- Requirement -
From the entries below, copy every line that holds the word "Supplementary".
--- Record extracts Enclosed Below ---
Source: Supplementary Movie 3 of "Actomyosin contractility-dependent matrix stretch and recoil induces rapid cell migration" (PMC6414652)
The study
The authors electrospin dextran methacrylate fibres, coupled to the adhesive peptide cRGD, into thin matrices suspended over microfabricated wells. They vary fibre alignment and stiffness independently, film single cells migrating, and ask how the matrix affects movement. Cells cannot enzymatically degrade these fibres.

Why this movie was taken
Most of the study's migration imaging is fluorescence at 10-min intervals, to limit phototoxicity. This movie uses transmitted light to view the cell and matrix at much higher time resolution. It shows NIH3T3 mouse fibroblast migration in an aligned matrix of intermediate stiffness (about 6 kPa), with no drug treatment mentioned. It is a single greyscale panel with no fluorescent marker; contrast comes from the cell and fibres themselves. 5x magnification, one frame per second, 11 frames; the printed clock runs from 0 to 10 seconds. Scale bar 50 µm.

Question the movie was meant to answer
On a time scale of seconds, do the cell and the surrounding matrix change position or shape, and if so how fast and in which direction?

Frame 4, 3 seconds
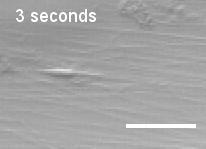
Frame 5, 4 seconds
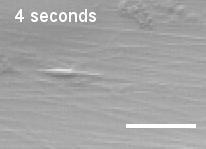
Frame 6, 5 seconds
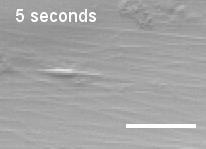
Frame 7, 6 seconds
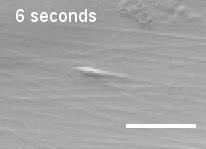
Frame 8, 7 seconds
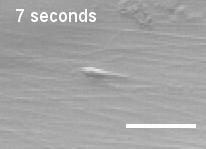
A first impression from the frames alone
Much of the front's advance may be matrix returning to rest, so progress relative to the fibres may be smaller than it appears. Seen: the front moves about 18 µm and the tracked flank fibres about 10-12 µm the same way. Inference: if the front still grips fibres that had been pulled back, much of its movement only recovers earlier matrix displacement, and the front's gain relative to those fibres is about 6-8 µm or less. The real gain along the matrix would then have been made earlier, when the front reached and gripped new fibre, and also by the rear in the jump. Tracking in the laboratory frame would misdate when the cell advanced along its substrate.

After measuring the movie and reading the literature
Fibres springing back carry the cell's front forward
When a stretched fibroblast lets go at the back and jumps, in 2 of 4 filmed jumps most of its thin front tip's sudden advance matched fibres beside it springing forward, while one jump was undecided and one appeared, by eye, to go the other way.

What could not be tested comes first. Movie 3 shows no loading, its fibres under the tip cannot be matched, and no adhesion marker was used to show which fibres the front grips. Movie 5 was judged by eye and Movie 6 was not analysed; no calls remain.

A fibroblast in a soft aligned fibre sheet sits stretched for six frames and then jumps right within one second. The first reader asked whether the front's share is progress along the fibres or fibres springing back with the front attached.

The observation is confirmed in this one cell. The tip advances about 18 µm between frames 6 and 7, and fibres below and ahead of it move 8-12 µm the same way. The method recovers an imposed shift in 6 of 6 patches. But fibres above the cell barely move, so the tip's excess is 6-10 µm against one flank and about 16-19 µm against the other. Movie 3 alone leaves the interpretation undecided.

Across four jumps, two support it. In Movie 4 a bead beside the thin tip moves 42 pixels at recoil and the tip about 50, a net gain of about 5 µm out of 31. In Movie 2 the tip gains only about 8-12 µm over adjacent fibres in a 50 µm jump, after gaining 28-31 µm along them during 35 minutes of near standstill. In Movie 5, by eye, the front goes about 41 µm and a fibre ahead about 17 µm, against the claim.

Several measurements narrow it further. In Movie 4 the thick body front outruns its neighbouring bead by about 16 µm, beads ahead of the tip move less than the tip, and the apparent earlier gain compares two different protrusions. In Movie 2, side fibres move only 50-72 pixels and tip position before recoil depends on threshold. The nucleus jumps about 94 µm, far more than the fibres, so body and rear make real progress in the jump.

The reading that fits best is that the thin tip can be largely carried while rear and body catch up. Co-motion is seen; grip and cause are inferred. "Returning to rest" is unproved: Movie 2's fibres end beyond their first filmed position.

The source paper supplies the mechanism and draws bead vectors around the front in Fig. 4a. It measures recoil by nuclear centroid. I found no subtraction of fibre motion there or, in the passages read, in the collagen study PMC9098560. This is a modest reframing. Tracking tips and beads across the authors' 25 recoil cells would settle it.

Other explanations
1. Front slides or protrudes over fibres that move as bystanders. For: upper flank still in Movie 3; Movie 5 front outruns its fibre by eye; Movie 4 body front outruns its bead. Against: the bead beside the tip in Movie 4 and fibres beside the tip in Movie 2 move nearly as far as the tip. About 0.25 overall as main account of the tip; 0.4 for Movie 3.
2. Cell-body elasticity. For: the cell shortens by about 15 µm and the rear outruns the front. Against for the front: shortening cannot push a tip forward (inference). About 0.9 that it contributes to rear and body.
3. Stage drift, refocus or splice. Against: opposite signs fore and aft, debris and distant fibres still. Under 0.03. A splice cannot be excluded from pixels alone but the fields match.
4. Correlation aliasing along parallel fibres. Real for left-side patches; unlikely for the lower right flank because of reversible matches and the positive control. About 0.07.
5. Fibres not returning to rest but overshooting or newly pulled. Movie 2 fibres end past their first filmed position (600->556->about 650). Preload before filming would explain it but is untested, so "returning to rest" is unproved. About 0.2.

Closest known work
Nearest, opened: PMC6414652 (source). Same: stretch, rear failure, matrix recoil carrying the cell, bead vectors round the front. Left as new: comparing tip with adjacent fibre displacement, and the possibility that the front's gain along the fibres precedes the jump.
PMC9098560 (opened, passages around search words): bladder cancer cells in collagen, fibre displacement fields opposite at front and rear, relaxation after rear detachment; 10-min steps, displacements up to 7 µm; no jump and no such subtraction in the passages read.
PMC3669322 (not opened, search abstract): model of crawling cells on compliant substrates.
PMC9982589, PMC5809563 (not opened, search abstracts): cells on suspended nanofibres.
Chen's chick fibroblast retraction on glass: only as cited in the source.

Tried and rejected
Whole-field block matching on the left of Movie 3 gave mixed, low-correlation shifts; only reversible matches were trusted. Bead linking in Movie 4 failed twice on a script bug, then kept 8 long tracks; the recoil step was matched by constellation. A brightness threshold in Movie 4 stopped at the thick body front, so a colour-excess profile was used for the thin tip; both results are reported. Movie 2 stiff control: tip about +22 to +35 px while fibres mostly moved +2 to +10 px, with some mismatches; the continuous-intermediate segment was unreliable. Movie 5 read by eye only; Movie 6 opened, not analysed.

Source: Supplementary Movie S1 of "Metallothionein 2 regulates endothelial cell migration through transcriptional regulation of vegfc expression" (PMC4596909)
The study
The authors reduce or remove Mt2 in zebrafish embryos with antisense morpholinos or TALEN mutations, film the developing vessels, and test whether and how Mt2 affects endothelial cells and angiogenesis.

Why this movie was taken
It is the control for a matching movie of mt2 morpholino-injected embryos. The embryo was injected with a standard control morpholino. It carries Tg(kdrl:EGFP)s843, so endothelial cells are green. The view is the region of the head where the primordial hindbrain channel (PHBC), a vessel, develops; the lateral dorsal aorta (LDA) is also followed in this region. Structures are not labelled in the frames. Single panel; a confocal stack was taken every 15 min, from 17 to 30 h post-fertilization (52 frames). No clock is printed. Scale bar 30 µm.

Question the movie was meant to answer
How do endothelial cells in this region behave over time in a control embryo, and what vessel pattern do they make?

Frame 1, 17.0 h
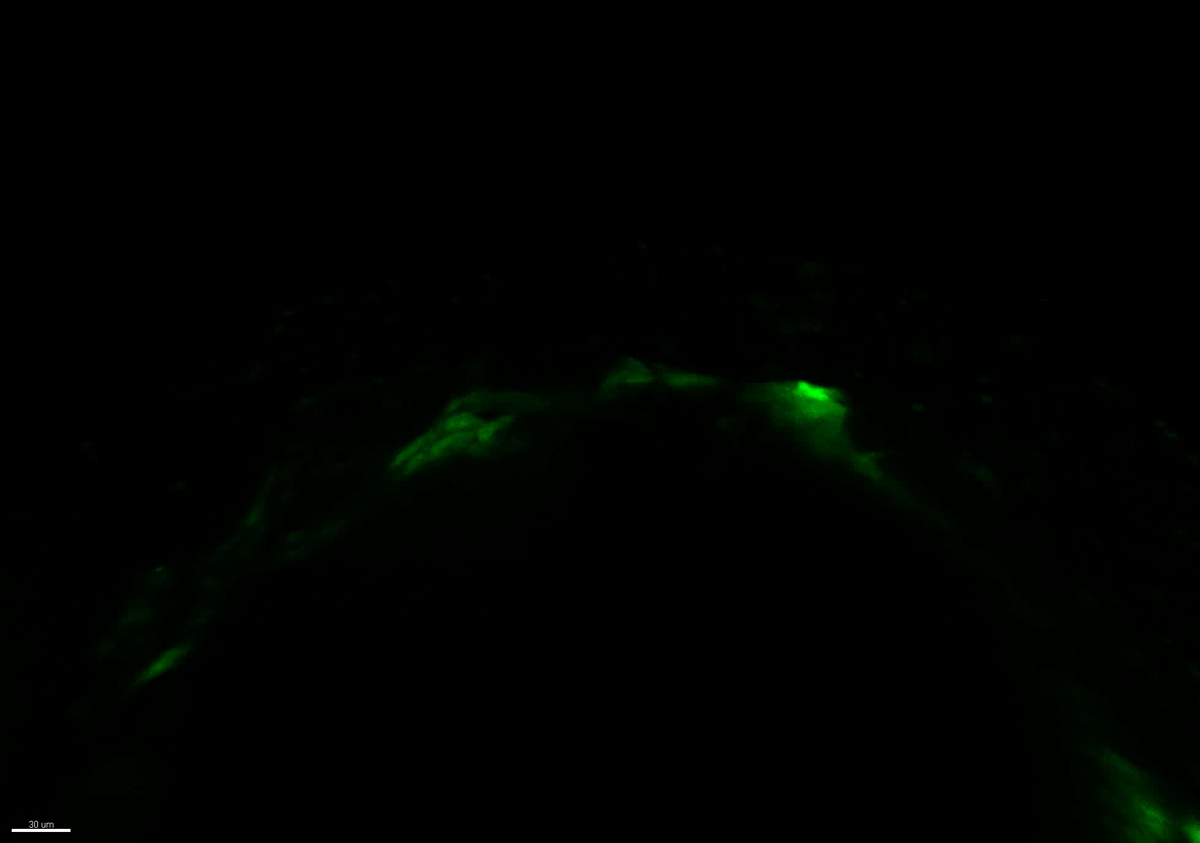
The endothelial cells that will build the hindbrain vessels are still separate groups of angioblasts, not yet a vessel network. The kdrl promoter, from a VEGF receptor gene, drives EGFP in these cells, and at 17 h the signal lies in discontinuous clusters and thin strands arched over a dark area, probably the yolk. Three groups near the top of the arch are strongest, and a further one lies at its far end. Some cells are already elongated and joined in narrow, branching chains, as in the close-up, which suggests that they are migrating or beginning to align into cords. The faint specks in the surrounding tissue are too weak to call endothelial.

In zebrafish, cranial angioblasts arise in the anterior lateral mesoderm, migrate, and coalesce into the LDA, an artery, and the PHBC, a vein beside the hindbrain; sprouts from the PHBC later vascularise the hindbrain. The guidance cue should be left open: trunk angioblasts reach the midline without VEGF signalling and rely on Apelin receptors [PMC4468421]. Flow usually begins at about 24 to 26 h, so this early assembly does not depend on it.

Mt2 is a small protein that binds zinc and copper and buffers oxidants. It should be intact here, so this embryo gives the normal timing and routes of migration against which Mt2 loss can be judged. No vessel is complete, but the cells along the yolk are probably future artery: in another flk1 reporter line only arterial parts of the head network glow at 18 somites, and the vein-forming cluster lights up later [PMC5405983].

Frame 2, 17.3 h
--- End of Enclosed Record extracts ---
- Expected answer -
Source: Supplementary Movie 3 of "Actomyosin contractility-dependent matrix stretch and recoil induces rapid cell migration" (PMC6414652)
Source: Supplementary Movie S1 of "Metallothionein 2 regulates endothelial cell migration through transcriptional regulation of vegfc expression" (PMC4596909)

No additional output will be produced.